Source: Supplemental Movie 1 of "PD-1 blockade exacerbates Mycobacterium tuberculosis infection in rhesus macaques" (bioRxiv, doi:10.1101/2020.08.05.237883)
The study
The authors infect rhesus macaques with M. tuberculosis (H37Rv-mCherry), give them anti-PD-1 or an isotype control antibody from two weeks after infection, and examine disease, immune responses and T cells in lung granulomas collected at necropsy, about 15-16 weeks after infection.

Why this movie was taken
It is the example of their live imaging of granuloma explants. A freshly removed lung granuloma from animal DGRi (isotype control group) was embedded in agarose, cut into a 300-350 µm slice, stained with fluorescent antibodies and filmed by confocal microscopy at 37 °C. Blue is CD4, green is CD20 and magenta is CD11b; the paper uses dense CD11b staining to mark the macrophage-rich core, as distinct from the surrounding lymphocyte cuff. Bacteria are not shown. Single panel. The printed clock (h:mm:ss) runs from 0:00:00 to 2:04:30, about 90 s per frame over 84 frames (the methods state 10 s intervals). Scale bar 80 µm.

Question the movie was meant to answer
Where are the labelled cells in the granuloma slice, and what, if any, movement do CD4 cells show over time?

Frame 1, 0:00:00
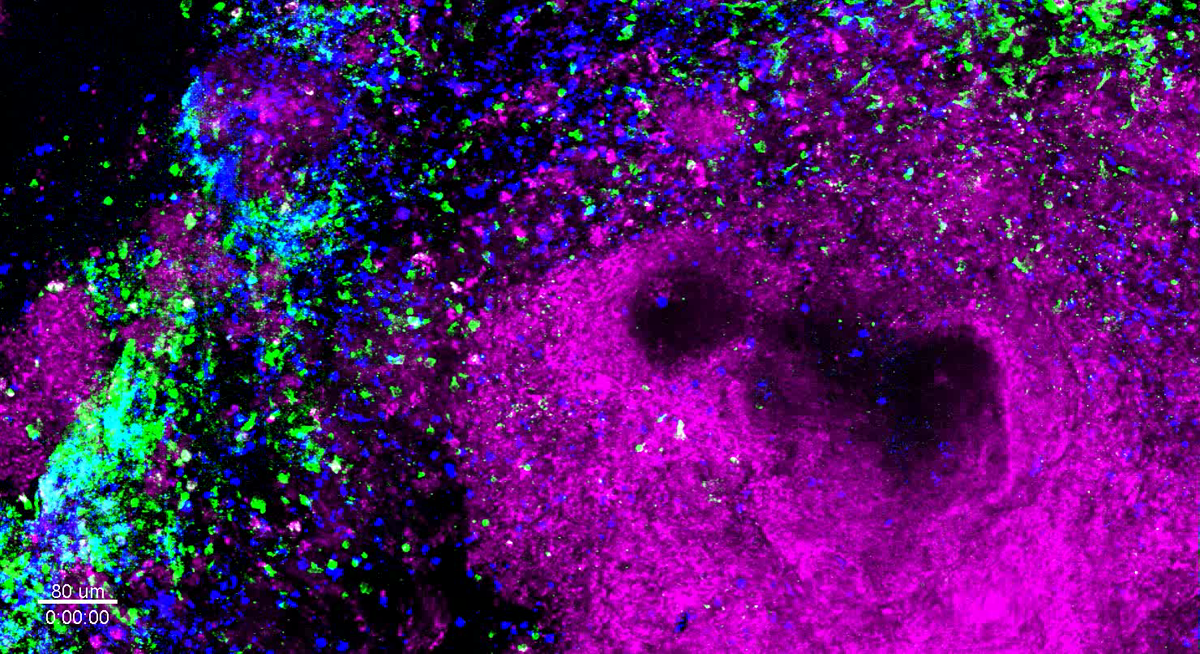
This slice holds a tuberculous granuloma, the structure in which macrophages wall off M. tuberculosis while lymphocytes gather around them. CD4 T cells generally help by recognising antigen on infected macrophages and delivering signals such as IFN-γ at close range, so their ability to reach the core matters. PD-1 restrains activated T cells; this animal received isotype antibody, so that brake was not blocked. The movie will test whether CD4 cells travel, and whether any enter the core.

At the start, the tissue is sharply zoned. Myeloid cells form a dense, nearly continuous CD11b-positive core, with smaller CD11b-rich patches outside it. The core encloses label-poor hollows, possibly necrotic material or lost tissue; CD11b alone cannot distinguish these. CD4 and CD20 cells crowd the surrounding cuff as mostly separate, rounded or irregular bodies, and only scattered CD4 cells lie within the core or over its hollows. B cells concentrate in parts of the outer cuff, where hazy CD4-CD20 overlap probably reflects tightly packed or superimposed cells, or antibody trapped at the tissue edge, rather than double-positive cells. A few CD4 and CD20 cells lie beyond that edge, perhaps shed during slicing. Motility cannot be judged from one frame, and sparse core labelling may partly reflect poor antibody penetration.

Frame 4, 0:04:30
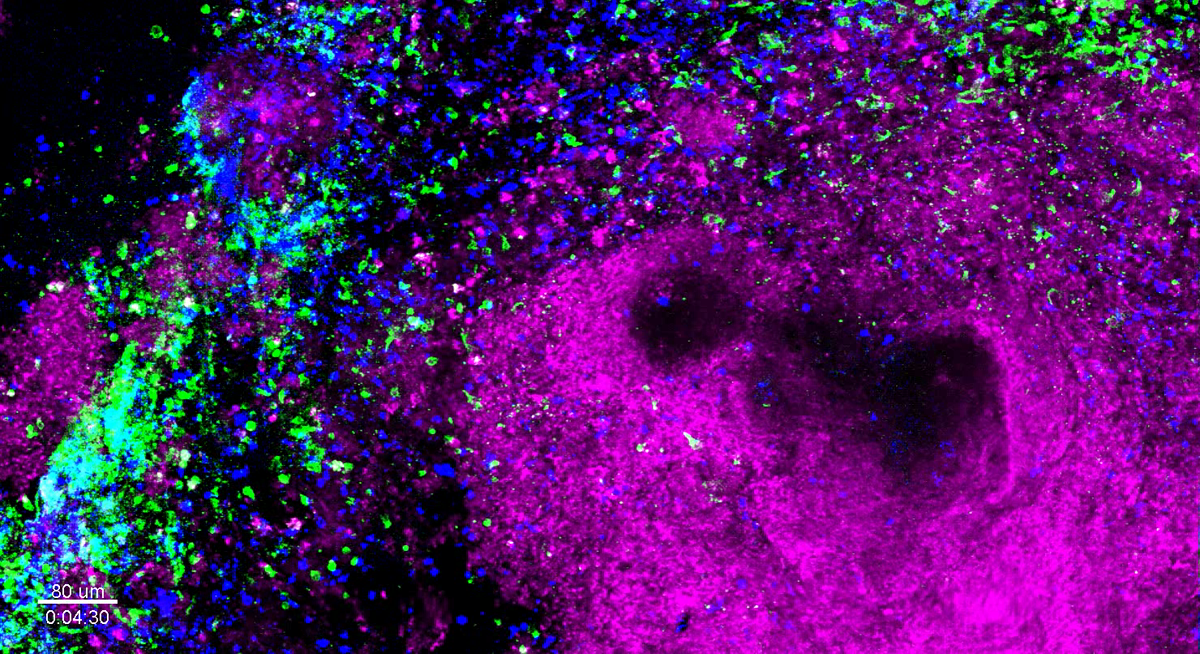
The slice is alive, and some cells are already crawling while the tissue around them holds still. The CD11b core, its hollows and the large CD4-CD20 aggregates keep their outlines, so local cell changes are not simply whole-slice drift. In the cuff, several CD20-positive cells change between rounded and stretched or bent shapes and shift by roughly a cell width, as expected if actin-driven protrusions are pulling them through gaps between neighbours. Within the core, a bright cell carrying CD20 signal lengthens and moves roughly 15-20 µm. It could be a B cell overlying CD11b-rich tissue, or a myeloid cell that has taken up antibody.

CD4 cells are harder to follow in the crowded cuff, where most still cover their starting places. Over the larger hollow, where they are sparse, one CD4 cell crawls about 35 µm toward the hollow's rim (roughly 8 µm/min) and another shifts about 15 µm, while a third beside them stays put. CD4 cells can therefore migrate in this slice, and stillness is a property of some cells and not of all. None can be seen crossing from cuff into core, and four and a half minutes is too short to call the still ones confined; they may be pausing or held by contacts with neighbours.

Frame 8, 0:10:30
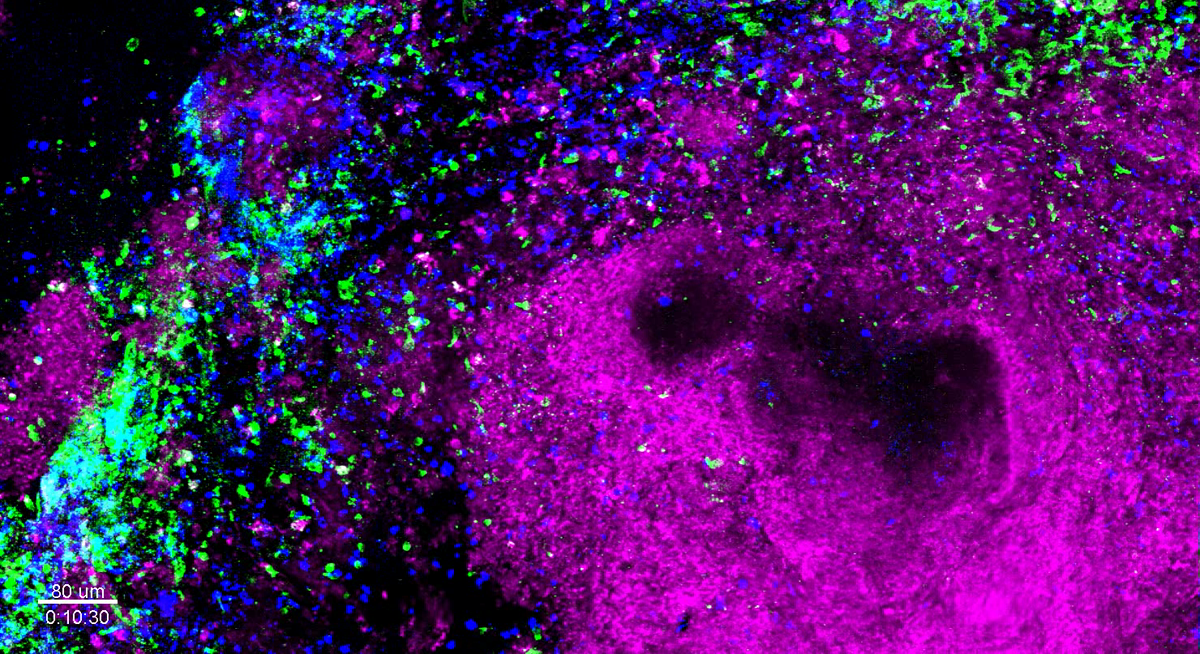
CD20-positive cells keep crawling through a tissue framework that stays in place, with a stop-and-reshape rhythm typical of amoeboid lymphocytes. In the cuff, stretched or branched CD20 cells round up while others elongate, so front protrusion and rear contraction probably alternate as they squeeze between neighbours. Several rearrange around a brighter, mixed-label cell that hardly moves; this may be a brief contact, but overlap in depth would look the same.

Inside the core, the bright CD20-bearing cell advances about 25-30 µm in 6 minutes, alternately compact and drawn out, and ends beside other labelled cells. Roughly 4-5 µm/min suggests active migration, and shows that dense myeloid tissue is passable for at least one cell, whatever its identity.

CD4 cells are split between still and moving ones. Most in the cuff shift or change outline only slightly, and one over the smaller hollow stays put. Nearby, another CD4 cell crawls about 30 µm through CD11b-positive tissue toward the rim of the same hollow, at roughly 5 µm/min, which is as fast as the CD20 cell. I still see no CD4 cell crossing from cuff to core, though crowding limits tracking.

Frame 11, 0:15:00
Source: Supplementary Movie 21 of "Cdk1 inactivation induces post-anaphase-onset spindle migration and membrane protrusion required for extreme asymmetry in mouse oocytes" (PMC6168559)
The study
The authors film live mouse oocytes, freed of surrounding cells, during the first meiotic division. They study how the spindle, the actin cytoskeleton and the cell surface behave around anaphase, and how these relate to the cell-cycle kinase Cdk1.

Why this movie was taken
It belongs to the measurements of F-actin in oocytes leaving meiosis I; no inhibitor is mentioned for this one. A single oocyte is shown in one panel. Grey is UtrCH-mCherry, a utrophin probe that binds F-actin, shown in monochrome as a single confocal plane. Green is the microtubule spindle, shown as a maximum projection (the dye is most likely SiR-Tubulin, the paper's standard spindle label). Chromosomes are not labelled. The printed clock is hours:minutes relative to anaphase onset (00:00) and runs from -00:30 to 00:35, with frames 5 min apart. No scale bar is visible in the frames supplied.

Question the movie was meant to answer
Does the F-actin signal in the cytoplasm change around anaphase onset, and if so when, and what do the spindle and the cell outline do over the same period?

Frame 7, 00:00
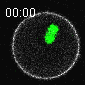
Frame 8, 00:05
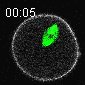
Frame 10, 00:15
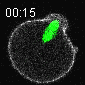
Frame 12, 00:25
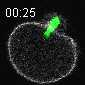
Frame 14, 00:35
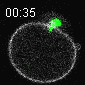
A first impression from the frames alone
Cytoplasmic F-actin probe rises at anaphase onset while the remote cortex dims, and both partly reverse by 00:35. Seen: mean cytoplasmic UtrCH is steady at metaphase, barely raised at -00:05, about a third up at 00:00, about half up from 00:05 to 00:25, then down to about a third up at 00:35. Over the same period the cortex away from the spindle dims by about a quarter and later partly recovers. Opposite signs argue against a simple gain change or bleaching. Established: Cdk1 activity falls around this transition, and later work reports a rise in control oocytes. Inference: loss of Cdk1 activity may release cytoplasmic actin assembly while weakening the cortex, or move actin or free probe between the two pools. The less expected part is the partial reversal during cytokinesis, which makes it a pulse rather than a step.

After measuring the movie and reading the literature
Egg surface actin label fades at division
As a mouse egg cell divides, an actin-binding label brightens briefly in the cell interior, which was already published, while it fades by about a fifth to a third over the surface away from the division site in all three untreated cells measured, which we did not find reported.

Around the first meiotic anaphase, the F-actin probe in this mouse oocyte dims at the cortex as it brightens in the cytoplasm. The tests that would show filament change itself (inert second colour, phalloidin, whole volumes) cannot be run on these movies, and the test I added, probe balance, failed in 2 of 5 oocytes. The claim kept is therefore about probe, not filaments.

Seen in Movie 21: cytoplasm steady to -00:10, about 50% brighter from 00:10 to 00:25, about 30% above baseline at 00:35. Cortex away from the spindle falls 26-32% and partly recovers. Pixel values follow Poisson counts and rim width is constant; synthetic oocytes with rising cytoplasm show no false dimming. A focus shift is not excluded in a single plane.

It repeats. Remote cortex dims in 5 of 5 oocytes with active actin: three untreated (Movies 21, 6, 25), one with flavopiridol (22) and one with CK666 (24). In the three untreated it partly recovers. In the one cytochalasin D oocyte (23) neither change occurs.

Does the cortex feed the cytoplasm? With a fixed probe pool, mean cytoplasmic brightness should rise only if probe arrives from elsewhere (inference). Gain against loss is 65/81 in Movie 21, 191/200 in Movie 22 and 26/39 in Movie 6, but 18/95 in Movie 24 and 14/67 in Movie 25. In Movie 25 the cytoplasm is back to baseline by 00:20 with the cortex still at its lowest. Loss is always at least as large as gain, so the cortex could be a donor, but simple exchange is not general; the bright protrusion, which I did not add in, is a likely second destination. Cause is untested: Cdk1 loss is suggested by the paper and one flavopiridol oocyte.

The source paper already plots the cytoplasmic pulse and its decline and calls it a transient spike (Fig. 4a, Supplementary Fig. 11a). It does not plot remote cortex over time in anything I read; Supplementary Fig. 7 normalises to those sites. The dimming is visible without comment in Fig. 4e and Supplementary Fig. 4a; Fig. 4b and Supplementary Fig. 11b do not show it by eye. I found no paper reporting it, in limited open-literature searches.

Next test: remote and cytoplasmic phalloidin at fixed times, and whole-volume UtrCH with an inert colour, with and without formin inhibitor. Unchanged remote phalloidin would refute cortical actin loss.

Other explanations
1. Polymerisation in cytoplasm draws probe off an unchanged cortex (closest to the paper). For: SMI-FH2 and cytochalasin D stop the spike (Figs 4f, 5a). Against: cortical loss far exceeds gain in Movies 24 and 25, and outlasts it in Movie 25. 0.2.
2. Probe moves from remote cortex to the protrusion cortex and furrow. For: protrusion brightens strongly in Movies 6, 25 and 22; would explain the failed balances. Against: not measured; the flavopiridol cortex dims by 10 min, before the strong cap is seen. 0.3, and compatible with the best explanation.
3. Cortical release of free probe only, no new cytoplasmic filaments. For: balance in Movies 21, 22; no consistent added texture. Against: formin inhibitor blocks the spike. 0.1.
4. Gain, bleaching, focus or shape artefact. Against: opposite signs, recovery in 3 of 3 untreated, constant rim width, cytochalasin D, synthetic test. A focus shift in a single plane is not excluded. 0.07.
5. New probe translation. Against: rise too fast and reversing. 0.03.

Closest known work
Nearest: PMC6168559 (source; opened): same cytoplasmic spike and Cdk1 link. Left as new: the time course of remote-cortex loss (5 of 5) and its comparison with cytoplasmic gain.
PMC7341875 (passages read): same group, same cytoplasmic rise for over 30 min; cortical thickness only just before anaphase and normalised to remote cortex.
PMC7125192 (passages read): Arp2/3 cortical thickening lowers tension in mouse meiosis I before anaphase; no anaphase loss in passages read.
PMC8448345 (passages read): meiosis II cortical F-actin versus distance to chromatin, normalised profiles; does not address a global level change.
PMC3832532 (passages read): starfish; surface tension and actin redistributed along the surface around polar body bulging; no cortex-to-cytoplasm exchange.
PMC5636809 (abstract only): Cdk1 loss drives a contraction wave in starfish oocytes.
PMC8490981 (abstract only): cortex lost from poles in mitotic anaphase; a similar kind of event in other cells.
The paper's reference 3 on F-actin around anaphase was not opened and could hold the cortical result.

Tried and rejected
One-for-one transfer as a general rule: rejected (fails in Movies 24 and 25). Movie 25 cytoplasm is about 80% zero pixels, so its gain may be underestimated by the display floor; the timing mismatch stands. Anticorrelation is strong in Movie 21 (-0.96) and Movie 22 (-0.89), weak in Movie 6 (-0.51) and absent in Movie 24 (-0.14). Sum falls in Movie 24 (520 -> 442 -> 414) and late in Movie 22 (719 -> 573). Movie 22 cortex is about 10% saturated before the drug and only 2 sectors were usable. Whole-plane sum in Movie 21 rises about 35% at 00:20; a plane over-weights cytoplasm and includes the protrusion, so it is not a conservation test, but it does not support one. First subtraction exaggerated dimming in Movie 21 (-30 vs -26%) and Movie 6 (-26 vs -19%). First sector script gave NaNs, replaced. Cytochalasin D cortex rose slightly (+17 to 23%, low signal). Neighbour-oocyte corners: unusable as a gain control. Texture: no consistent change.
◇ ◇ ◇
The data above holds the lines to copy: start at the one with "Frame 8, 00:05", stop at the one with "Frame 14, 00:35", include both, copy them exactly without pictures, and copy nothing else.

# Response box
Frame 8, 00:05
Frame 10, 00:15
Frame 12, 00:25
Frame 14, 00:35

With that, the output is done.